MAPK is vital in cell growth, differentiation, proliferation and apoptosis as an essential component of signal transduction (28). Certain studies have indicated that members of the MAPK signaling pathway, including ERK, p38 MAPK and JNK, are important in signal transduction pathways activated by stimuli and mediate a number of physiological and pathological changes in cell function (29). The MAPK pathway is also the signal cascade pathway of pro-inflammatory molecules and regulates the inflammatory response through NF-κB activation (30,31). In order to determine the effect of rhBNP in lung fibroblasts under LPS stimulation, the NF-κB pathway was investigated as it is involved in numerous cellular processes, particularly inflammation (32,33). Moreover, activation of NF-κB by cytokines, such as IL-1β, can promote inflammatory mediator production (32).

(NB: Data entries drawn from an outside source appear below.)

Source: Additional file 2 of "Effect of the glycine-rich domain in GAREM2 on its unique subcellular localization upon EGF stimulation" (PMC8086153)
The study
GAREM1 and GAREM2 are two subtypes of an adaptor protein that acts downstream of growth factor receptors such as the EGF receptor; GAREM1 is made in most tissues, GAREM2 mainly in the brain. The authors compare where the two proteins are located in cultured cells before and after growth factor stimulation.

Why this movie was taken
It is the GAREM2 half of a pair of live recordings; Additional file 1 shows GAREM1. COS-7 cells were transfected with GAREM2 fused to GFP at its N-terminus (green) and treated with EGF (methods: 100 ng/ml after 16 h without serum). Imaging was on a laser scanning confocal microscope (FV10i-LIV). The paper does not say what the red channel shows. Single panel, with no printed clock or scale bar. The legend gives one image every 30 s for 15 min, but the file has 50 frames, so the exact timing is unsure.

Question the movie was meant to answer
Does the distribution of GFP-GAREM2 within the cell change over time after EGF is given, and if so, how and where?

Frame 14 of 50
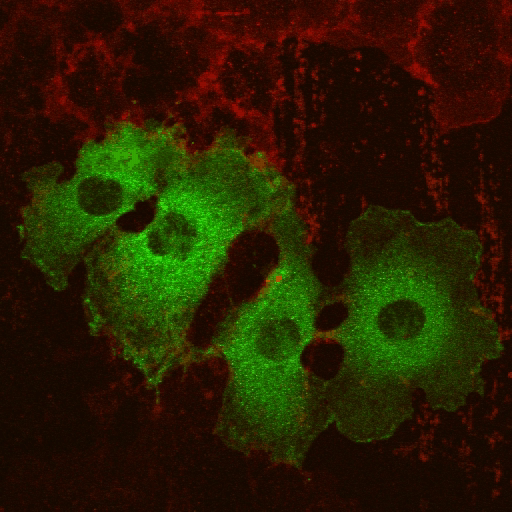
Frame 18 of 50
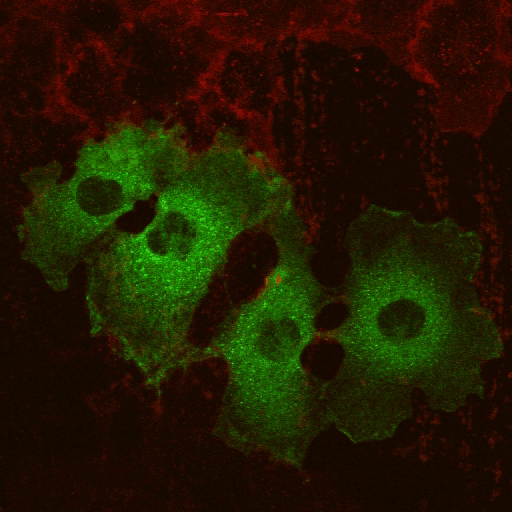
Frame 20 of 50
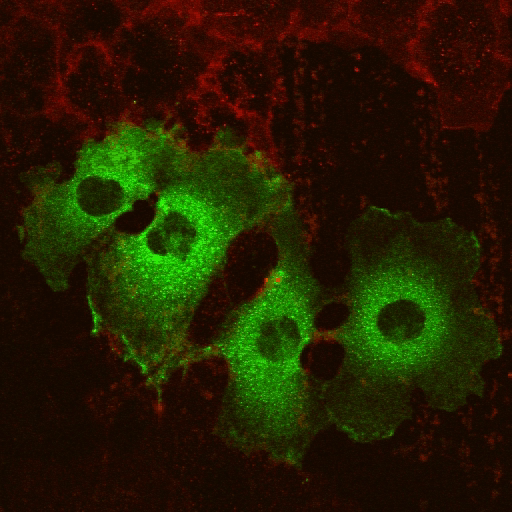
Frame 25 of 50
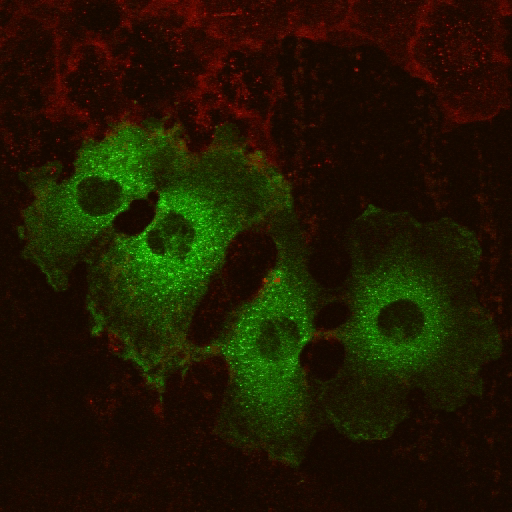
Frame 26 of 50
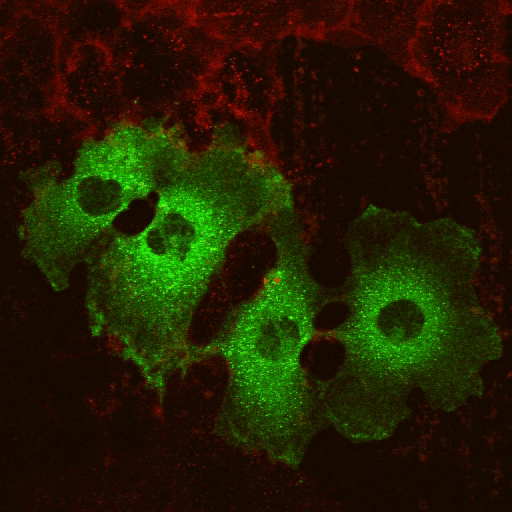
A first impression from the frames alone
GAREM2 grains and second-signal puncta appear over the same period but in different cells. Seen: second-signal puncta emerge in untransfected cells from about frame 14 and become bright by frames 25-33. GAREM2 turns from haze to grains over the same frames. Inference: if the second probe is labelled EGF or another uptake marker, its puncta would give an internal clock for receptor endocytosis, and GAREM2 would be clustering on that clock. A probe already present at frame 1 would also mean stimulation began at or before the start. A shared slow focus drift could sharpen both signals, and the probe is unidentified.

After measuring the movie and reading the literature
Protein grains and red spots only loosely coincide
In one movie, grains of the adaptor GAREM2 form in four cells over the same broad period as red, uptake-like spots appear in untransfected cells, but only one of six untransfected areas starts in step with the grains, so the shared timing does not show that grains form on uptake vesicles.

When EGF activates its receptor, the receptor is carried into the cell on vesicles within minutes. The first reader proposed that red puncta in untransfected cells could act as a clock for this uptake, and that GAREM2 grains form on that clock.

The test that matters most came out against a tight clock. Grains begin at frames 10-15 in 4 of 4 expressing regions, but a stable matching red onset was found in only 1 of 6 untransfected areas, the corner cell at frames 11-12. Two others start at 14-21, the bottom area mostly at 23-34, and two have no stable onset. The strong correlation of the red and green curves (0.91-0.98) is a shared upward trend; their frame-to-frame changes are not positively linked. So both appear over the same broad period, as the reader saw, but not in step across the field.

Both signals are real. In the corner cell red lies over the surface and edge, breaks into puncta around the nucleus, then gathers centrally. GAREM2 texture rises two- to fourfold with mean green nearly flat. Glass debris does not sharpen after frame 9, which argues against focus drift, though a noisy edge measure leaves some focus change possible. The GAREM1 movie shows red puncta without comparable grains, so red does not need grains.

'In different cells' is partly true. The file stores colour coarsely, so I added the corner cell's red pattern to expressing cells. It was recovered in 7 of 7 patches. The right and middle cells have very few bright red spots of their own, the left side somewhat more, and the centre cell 15-23 per patch. A GAREM1 cell is as poor in red as the right cell, so the shortage is not tied to grains.

The likeliest reading is two parallel responses to EGF, with red probably a labelled ligand. The probe's identity, the moment of stimulation and any physical or causal link are untested: the paper names no probe, and there is no live unstimulated or inhibitor control.

The source paper already reports the grains and their partial overlap with internalised EGFR in fixed cells, but plots no kinetics and shows only green in Fig. 1c. Adaptor and ligand have been followed in one cell for Eps15, and Shoc2 gathers on vesicles mostly without EGFR. What remains new is small: a rough grain onset beside red spots in one movie.

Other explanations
1. Grains are GAREM2 on receptor-bearing endosomes, about 0.25. For: paper reports partial overlap with internalised EGFR at 30 min and EGF-dependent co-precipitation; the centre cell keeps 15-23 red peaks per patch, some above noise at frame 26. Against: few red spots in right and middle cells; Fig. 3d grains and EGFR mostly apart by eye. 
2. Focus change sharpened both, about 0.1 as main cause. For: early debris sharpening and narrowing hole edge. Against: debris does not sharpen after frame 9; red gathers centrally; red appears without grains in GAREM1. 
3. Red is hidden in green cells by codec or display, about 0.1 for bright spots. Against: 36-46 spots recovered after transplant in 7 of 7 patches. Dim spots remain possible. 
4. Red is a fluid or membrane dye unrelated to EGFR, about 0.25. Not excluded. 
5. Light or time in the chamber causes grains, about 0.05. No unstimulated live control; EGF(-) fixed cell shown is smooth.

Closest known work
Nearest: PMC8086153 (source, opened). Same: EGF-dependent GAREM2 grains, partial EGFR overlap in fixed cells. Left as new: only a rough timing of grains (frames 10-15) beside red spots in one movie. 
PMC5740074 (passages opened): EGF-Alexa-647 and Eps15-GFP/Hrs followed live in the same cell; differs in showing overlap directly, on endosomes already bearing the adaptor. 
PMC7889693 (passages opened): live labelled EGF with APPL1-EGFP, perinuclear within ten minutes; different adaptor. 
PMC3351432 (passages opened): Shoc2 moves from cytosol to vesicles by 12 min of EGF in COS-1, most without EGFR. 
PMC4181756 (passages opened): Eps15 recruited to ubiquitin-rich endosomes. 
PMC9181613 (search entry only, not opened): EGFR tail-Grb2 condensates in vitro.

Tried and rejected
My first claim that red and green start within two frames was taken from the corner cell alone; repeated on six untransfected areas, it holds stably in one. My claim that expressing cells lack red was widened too far: the centre cell does not fit. Red-channel spread was swamped by membrane and fading debris. Nuclear-edge sharpness failed as a focus test. Dark-wedge counts rose 9 to 61 only because green cells were included; masked, no onset. Red-green texture correlation in green cells (up to 0.62) was not used because of bleed-through and colour subsampling. Positive-minus-negative peak counts failed in the crowded corner cell.

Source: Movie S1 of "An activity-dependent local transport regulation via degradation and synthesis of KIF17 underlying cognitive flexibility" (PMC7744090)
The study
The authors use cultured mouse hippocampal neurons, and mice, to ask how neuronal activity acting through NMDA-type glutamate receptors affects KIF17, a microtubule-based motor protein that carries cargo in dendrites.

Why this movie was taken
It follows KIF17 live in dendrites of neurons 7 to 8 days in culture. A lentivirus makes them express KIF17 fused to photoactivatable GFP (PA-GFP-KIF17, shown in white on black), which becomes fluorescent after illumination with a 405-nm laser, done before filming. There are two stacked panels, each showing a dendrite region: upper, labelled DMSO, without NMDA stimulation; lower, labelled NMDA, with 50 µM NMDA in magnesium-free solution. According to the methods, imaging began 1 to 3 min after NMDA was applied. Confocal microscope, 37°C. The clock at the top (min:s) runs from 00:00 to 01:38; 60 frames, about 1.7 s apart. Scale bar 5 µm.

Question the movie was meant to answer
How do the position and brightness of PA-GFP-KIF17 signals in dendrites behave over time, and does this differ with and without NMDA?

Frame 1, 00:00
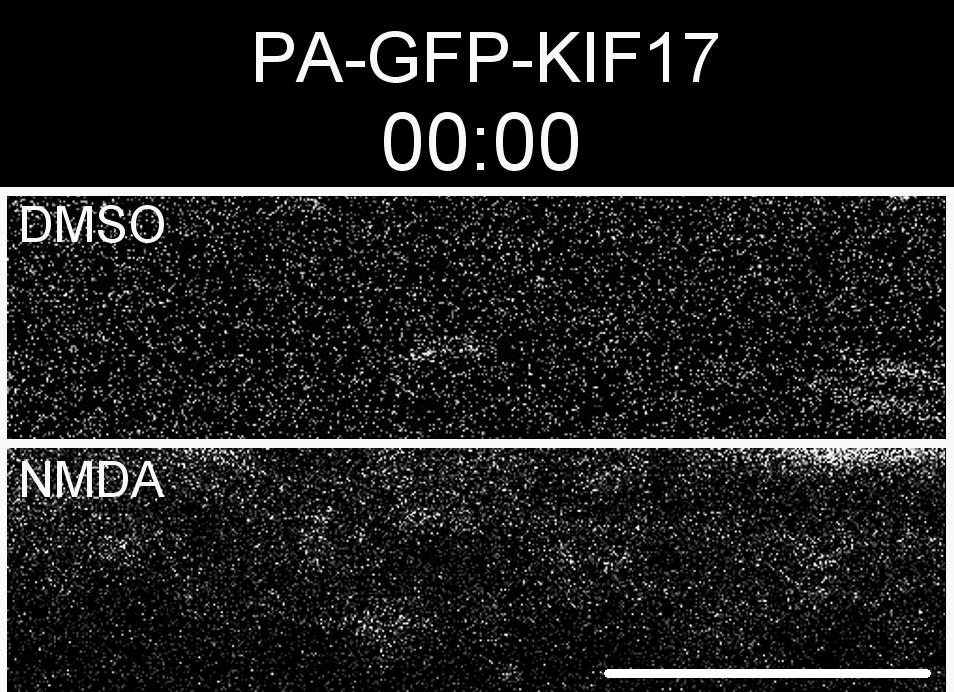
KIF17 is a kinesin-2 motor that works as a homodimer, using ATP to step toward microtubule plus ends. In dendrites it is known to carry vesicles containing the NMDA receptor subunit GluN2B, linked through a Mint1-containing scaffold, and CaMKII phosphorylation of its tail can release that cargo. NMDA-type receptors could therefore feed back on their own transporter: with magnesium absent, their pore is unblocked, so NMDA should let calcium into the dendrite. The experiment asks whether this changes how KIF17 moves or how long its signal lasts. Only molecules photoactivated beforehand fluoresce, so newly made KIF17 should add little, and fading could mean dispersal, departure, degradation or bleaching.

At this moment, the control dendrite holds a short, faint KIF17 streak just over 1 µm long, plus weak elongated signal near one end of the region, barely above the noise. The NMDA-treated dendrite holds several diffuse patches and a stronger accumulation at its margin. These probably represent clustered motors, perhaps on cargo, but no cargo or microtubule marker confirms this. NMDA has already acted for at least a minute, so there is no pre-stimulus baseline, and differences between the two cells cannot yet be attributed to it. One frame cannot distinguish moving from stationary KIF17.

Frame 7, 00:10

Our previous study and certain recent studies have shown that inhibition of the NF-κB pathway ameliorated organ injury in animal models, which probably occurred via the inactivation of NF-κB p65 and further inhibition of inflammation (13,34,35). In the present study, activation of p38, ERK1/2 and JNK was detected in HFL-1 cells following treatment with LPS, and rhBNP treatment was shown to ameliorate this effect. In addition, the JNK inhibitor decreased IL-1β secretion in LPS-induced HFL-1 cells. Thus, these results indicate that the inhibition of the MAPK signaling pathway is the mechanism underlying the inhibition of the secretion of the inflammatory cytokines following treatment with rhBNP.
NF-κB is primarily found in the cytoplasm in an inactive non-DNA-binding form that is associated with the inhibitor protein IκB in unstimulated cells. Following simulation, NF-κB translocates into the nucleus and regulates the transcription of genes, including those coding for the inflammatory molecules (36). Previous studies have shown that sustained NF-κB activation is correlated with lung injury, and rhBNP was also involved in inhibiting inflammatory processes (17,37). The results of the present study indicated that LPS-induced IL-1β elevation was significantly inhibited by the NF-κB specific inhibitor PDTC, which demonstrated that an increase in LPS-induced IL-1β may depend on the NF-κB signaling pathway. Furthermore, NF-κB was significantly activated in LPS-induced HFL-1 cells as shown by increased expression of NF-κB p65 and p-IκB. However, rhBNP treatment significantly inhibited the activation of NF-κB that was induced by LPS. These results showed that the inhibitory effect of rhBNP on the LPS-induced IL-1β elevation was also dependent on the NF-κB activation. Furthermore, the JNK inhibitor attenuated the NF-κB activation that was induced by LPS, which suggested that LPS-induced NF-κB activation may be dependent on JNK activation.
In conclusion, the results of this study demonstrated that rhBNP could inhibit HFL-1 cell injury induced by LPS by inhibiting the MAPK and NF-κB signaling pathways. These findings indicate that rhBNP protects HFL-1 cell injury in response to endotoxin insult, and that rhBNP may be used not only as a diagnostic or prognostic biomarker in critical care units, but also as a novel therapeutic agent to ameliorate lung injury.